What the task requires:
Lines from the listing that hold the string "treatment" are what you should return.

Available data:
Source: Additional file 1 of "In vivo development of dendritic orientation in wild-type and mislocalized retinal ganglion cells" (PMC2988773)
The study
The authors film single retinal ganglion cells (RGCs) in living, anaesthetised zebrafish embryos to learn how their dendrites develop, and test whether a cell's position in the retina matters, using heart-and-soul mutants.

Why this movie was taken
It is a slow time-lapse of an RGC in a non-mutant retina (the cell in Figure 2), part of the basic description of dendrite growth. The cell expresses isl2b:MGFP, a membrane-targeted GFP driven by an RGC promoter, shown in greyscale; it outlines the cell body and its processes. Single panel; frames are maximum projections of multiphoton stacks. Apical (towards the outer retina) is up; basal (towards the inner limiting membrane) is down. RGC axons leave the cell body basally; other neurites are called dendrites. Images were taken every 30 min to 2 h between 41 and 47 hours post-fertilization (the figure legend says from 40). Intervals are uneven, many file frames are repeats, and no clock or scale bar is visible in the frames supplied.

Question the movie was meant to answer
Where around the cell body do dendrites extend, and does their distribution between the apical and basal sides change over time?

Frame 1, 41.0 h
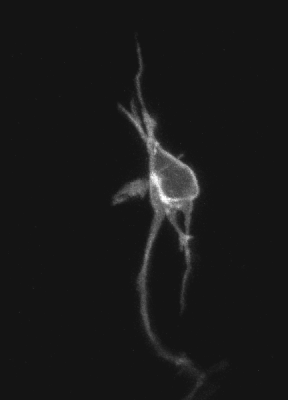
A retinal ganglion cell is building its receiving and sending ends at the same time. In the mature retina its dendrites collect input from amacrine and bipolar cells in the inner plexiform layer, apical to the cell body, while its axon runs basally to the fibre layer and on to the brain. Newborn zebrafish ganglion cells are known to detach and retract a neuroepithelial-like apical process and grow an axon directly from the basal side (PMC1636330). The open question is whether dendrites emerge only from the apical side, or from all around the cell and are then sorted.

At 41 h this cell is already polarised but not yet one-sided. Its axon, the thickest and longest neurite, leaves the base and bends far below, probably as it joins the fibre layer. The soma tapers apically into a stalk bearing several processes, one long and thin; whether that one is a new dendrite or a remnant of the old apical process cannot be told from a single frame. By the study's definition dendrites are also basal: slender neurites descend beside the axon. A broad, sheet-like protrusion extends from one flank and a short spike from the other, both resembling exploratory growth. Membrane-targeted GFP concentrates along the flank of the dim nucleus that faces the axon base and round to its basal edge, probably in Golgi and other secretory membranes.

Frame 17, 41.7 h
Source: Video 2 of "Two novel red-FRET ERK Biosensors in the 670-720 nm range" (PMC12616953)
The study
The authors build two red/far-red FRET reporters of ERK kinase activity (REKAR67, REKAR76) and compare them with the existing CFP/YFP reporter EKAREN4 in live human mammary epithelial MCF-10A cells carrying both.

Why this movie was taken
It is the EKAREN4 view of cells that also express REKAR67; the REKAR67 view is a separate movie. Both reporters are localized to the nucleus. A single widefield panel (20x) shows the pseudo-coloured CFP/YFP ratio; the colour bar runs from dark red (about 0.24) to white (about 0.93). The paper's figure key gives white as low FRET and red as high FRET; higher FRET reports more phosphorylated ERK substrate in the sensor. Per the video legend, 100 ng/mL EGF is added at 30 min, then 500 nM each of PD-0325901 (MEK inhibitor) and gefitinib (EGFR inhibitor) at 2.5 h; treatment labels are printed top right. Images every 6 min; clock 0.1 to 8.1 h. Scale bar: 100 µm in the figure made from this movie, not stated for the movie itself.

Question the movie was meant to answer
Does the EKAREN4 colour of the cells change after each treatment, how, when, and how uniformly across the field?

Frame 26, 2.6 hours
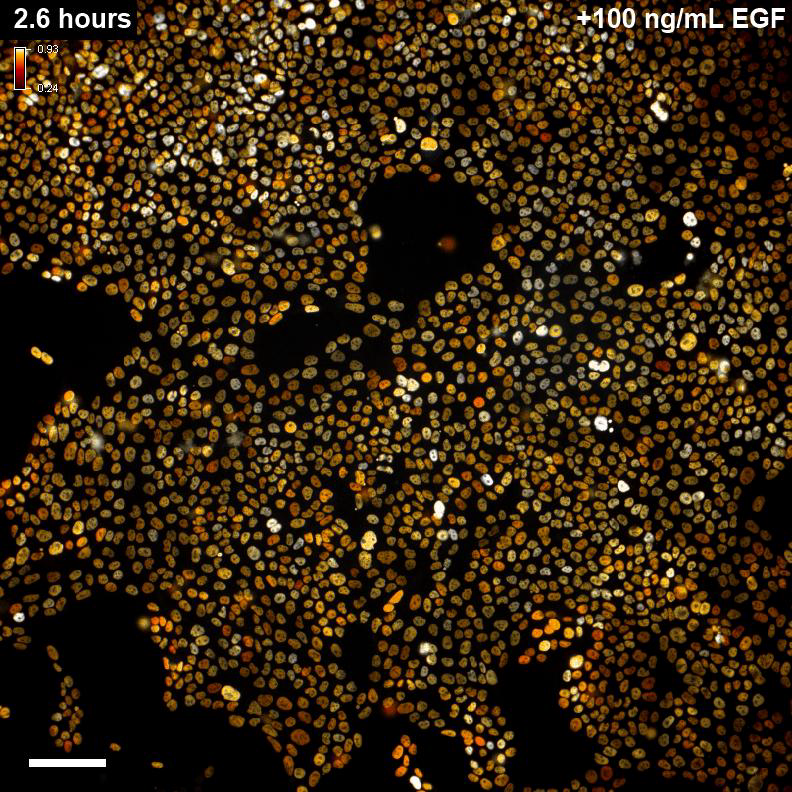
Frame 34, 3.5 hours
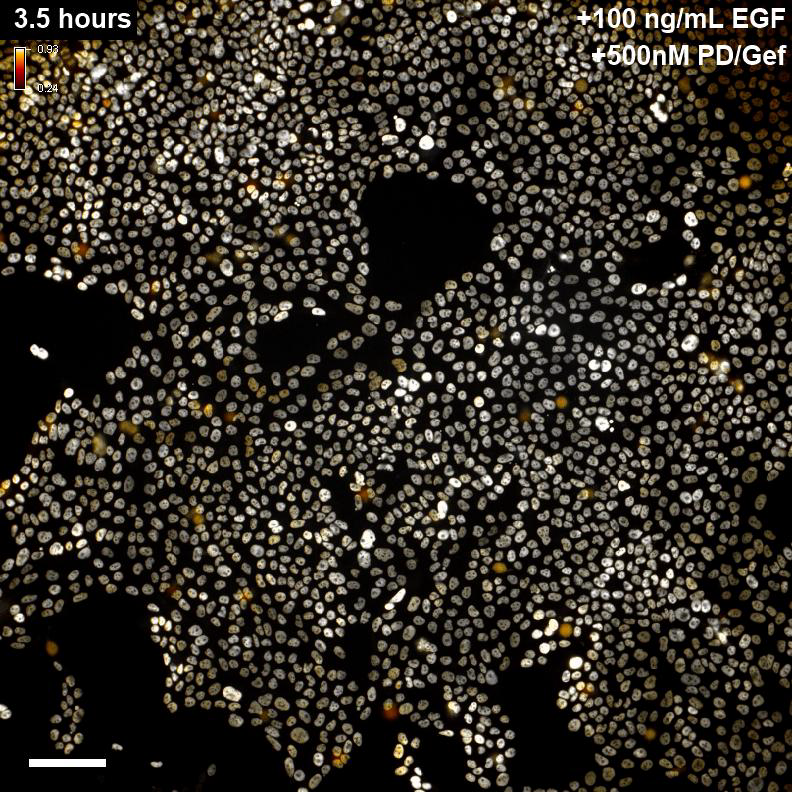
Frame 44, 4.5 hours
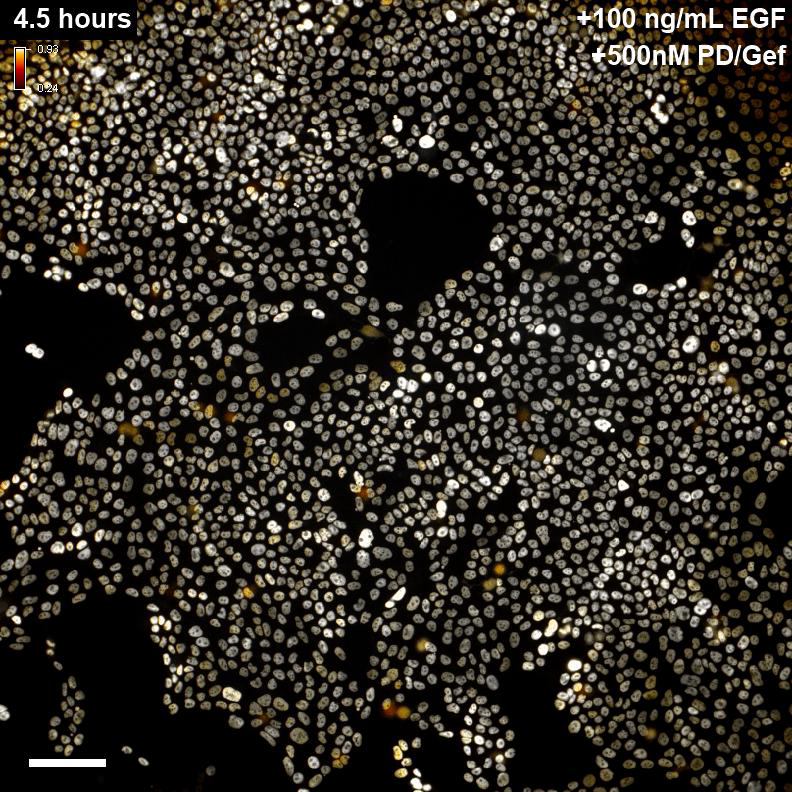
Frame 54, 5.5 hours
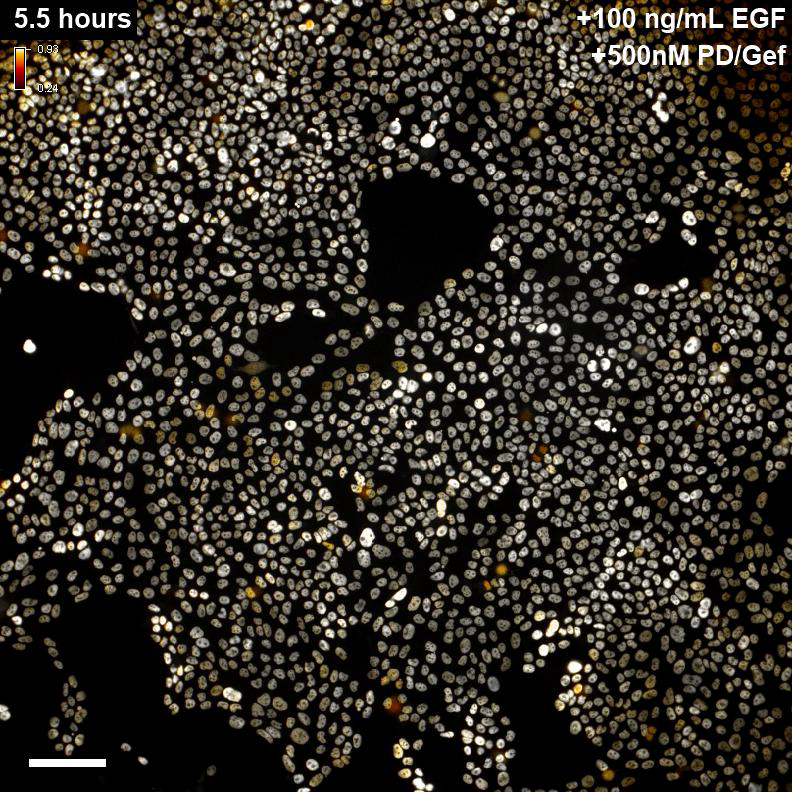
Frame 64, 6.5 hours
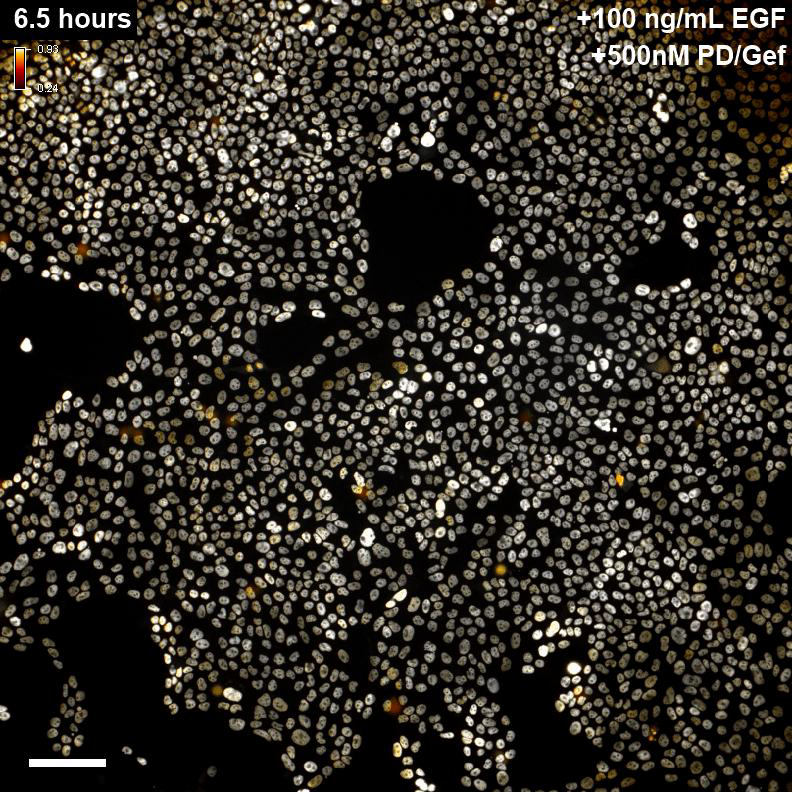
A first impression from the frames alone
Cells leaving mitosis seem to repeat one sequence, with and without the MEK/EGFR block: intermediate FRET when rounded, very low FRET at splitting, then a brief high-FRET phase in the new nuclei. Frames show the division beside the small central gap rounding at intermediate FRET (about 5.5 h), splitting at very low FRET (6.1 h), forming compact higher-FRET daughters (6.5 h), and returning to low FRET by about 7.1 h. The slow lower central division pales at 6.8-6.9 h, and its daughters read high by 7.2-7.5 h. At the upper border of the left gap a rounded body at about 4.9-5.1 h pales, and small higher-FRET nuclei sit there at about 5.8-6.2 h. One similar case appears under EGF: a blurred, very low-FRET body at about 1.9-2.1 h is followed by high-FRET nuclei at nearly the same place at 2.3 h. Established: EKAR-type sensors can be phosphorylated by mitotic CDK1, which could explain the rounded phase. Inference: the rise in daughters comes when CDK1 should be falling and MEK is blocked, so it suggests another proline-directed kinase, low phosphatase activity at mitotic exit, or an optical or concentration effect of small, freshly refilled nuclei. Not every daughter follows: one sister at 4.7-5.1 h stayed low.

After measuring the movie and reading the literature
Some newborn cells briefly light an ERK reporter
With the ERK pathway drug-blocked, dividing cells read high on a cyan/yellow ERK reporter while rounded and reset at splitting, and in 11 of 29 divisions followed the daughters read high again about half an hour later; a red reporter repeats only the daughter phase (5 of 5), and its unphosphorylatable version barely moves (3 of 3).

What cannot be tested here comes first. There are no raw channels, no unphosphorylatable EKAREN4 and no kinase inhibitors beyond the MEK/EGFR block, and the daughter phase could not be measured before or during EGF. The cause is therefore open.

What is seen is a colour sequence around division. After the nucleus disperses, the rounded cell slowly turns yellow to orange, then turns pale within one or two six-minute frames at splitting. Across 29 divisions in three EKAREN4 movies, rounded cells sit at a median -0.078 against neighbours (27 of 29 below -0.03) and splitting cells at -0.007. The EGF peak is about -0.27. The 27 of 29 is biased, because yellow rounded cells helped me recognise divisions.

High-FRET daughters are real but not the rule. In 11 of 29 divisions they turn yellow or orange 24-48 minutes after splitting and then fade; in 18 they change less than 0.03. The first reader's single repeated sequence is right for rounding and splitting, too broad for daughters.

The paired movies separate the two phases. In the same rounded cells REKAR67 shows no rise, and neither does its T/A mutant. This counts against a simple CDK1 reading, because REKAR67 is described as a red-shifted EKAREN4, and leaves an effect peculiar to the cyan/yellow pair about equally likely.

In daughters, REKAR67 follows EKAREN4 in 5 of 5 clear cases with slope 0.54, near the 0.41 set by its EGF response; T/A follows with only 0.08 in 3 of 3. Size is the evidence, not correlation: T/A changes also rank with EKAREN4 (0.79 against 0.88), so a small shape or optical component exists. REKAR76 is nearly flat in two divisions; its weak response at mild activity makes this uninformative. I favour brief phosphorylation of the substrate, at about 0.45. Residual ERK, another kinase and slow phosphatase recovery are untested.

The source does not report this in the text or figures opened. Fig. S1H has one unexplained small EKAREN4 bump after the block, with the T/A sensor flat, not identified as a division. The nearest paper opened, PMC7615346, describes Erk erasure at mitosis and variable reactivation in daughters, 5-45 minutes, in embryos with active Fgf, plus CDK1 cross-talk on an ERK reporter. What remains new is a transient daughter rise with MEK and EGFR blocked. Ponsioen 2021 was not available. The decisive test is division-aligned raw traces with T/A EKAREN4 and with ERK, CDK1 and CDK2 inhibitors.

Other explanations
Optical, concentration or shape effect of compact daughters, about 0.3. For: T/A changes rank with EKAREN4 (0.79), so some such component exists; timing coincides with small nuclei. Against: T/A size is about a seventh of REKAR67's; equally compact daughters stay pale (M2, M7, M8, R19); telophase nuclei just before are near baseline.

Fluorophore-pair effect (pH, background, focus) for the rounded phase, about 0.45. For: REKAR67 and T/A do not show it. Against: ratio flips at anaphase with little brightness change.

Within real phosphorylation, the kinase is not separable: residual ERK (subset, both ERK sensors; but population back at baseline, 0.92); another proline-directed kinase such as CDK2; slow phosphatase recovery. No test of any.

Contamination by neighbours or colour compression, about 0.1 as the main cause: could alter single small nuclei, unlikely to give the aligned time course in three movies.

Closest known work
PMC7615346 (opened, passages read): nearest. In zebrafish and Drosophila embryos Erk activity is extinguished just before mitosis and daughters reactivate with variable kinetics (5-45 min), with sister differences; the unmodified KTR has Cdk1-driven, MEK-independent signal. Same: mitotic reset, variable post-mitotic rise, CDK1 cross-talk. Different: Fgf signalling is active there, in embryos, with a translocation reporter. Left as new: a transient daughter rise in MCF-10A with MEK and EGFR blocked, seen in two FRET sensors.

PMC12616953 (source, opened): same sensors; does not report it.

PMC12706509 (opened, passages): EKAREN5 derivative; no mitotic signal in passages returned.

PMC4337632 (opening seen in search only): ERK bursts and cell division in mouse skin.

Ponsioen 2021 (EKAREN4 source) was not found or read and may show residual mitotic signal.

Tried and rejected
Strict pair-birth detector: missed clear division M1 and gave mostly false hits; replaced by relaxed and smooth-blob detection with visual checks. Rank correlation between reporters: dropped as evidence because the T/A control also correlates. Red values from cells with almost no red signal discarded. T2 duplicated T9 and was dropped. EGF-period detection gave mostly non-divisions and could not be quantified. Videos 7 and 8 not opened (limit of 5).

Answer section:
It is the EKAREN4 view of cells that also express REKAR67; the REKAR67 view is a separate movie. Both reporters are localized to the nucleus. A single widefield panel (20x) shows the pseudo-coloured CFP/YFP ratio; the colour bar runs from dark red (about 0.24) to white (about 0.93). The paper's figure key gives white as low FRET and red as high FRET; higher FRET reports more phosphorylated ERK substrate in the sensor. Per the video legend, 100 ng/mL EGF is added at 30 min, then 500 nM each of PD-0325901 (MEK inhibitor) and gefitinib (EGFR inhibitor) at 2.5 h; treatment labels are printed top right. Images every 6 min; clock 0.1 to 8.1 h. Scale bar: 100 µm in the figure made from this movie, not stated for the movie itself.
Does the EKAREN4 colour of the cells change after each treatment, how, when, and how uniformly across the field?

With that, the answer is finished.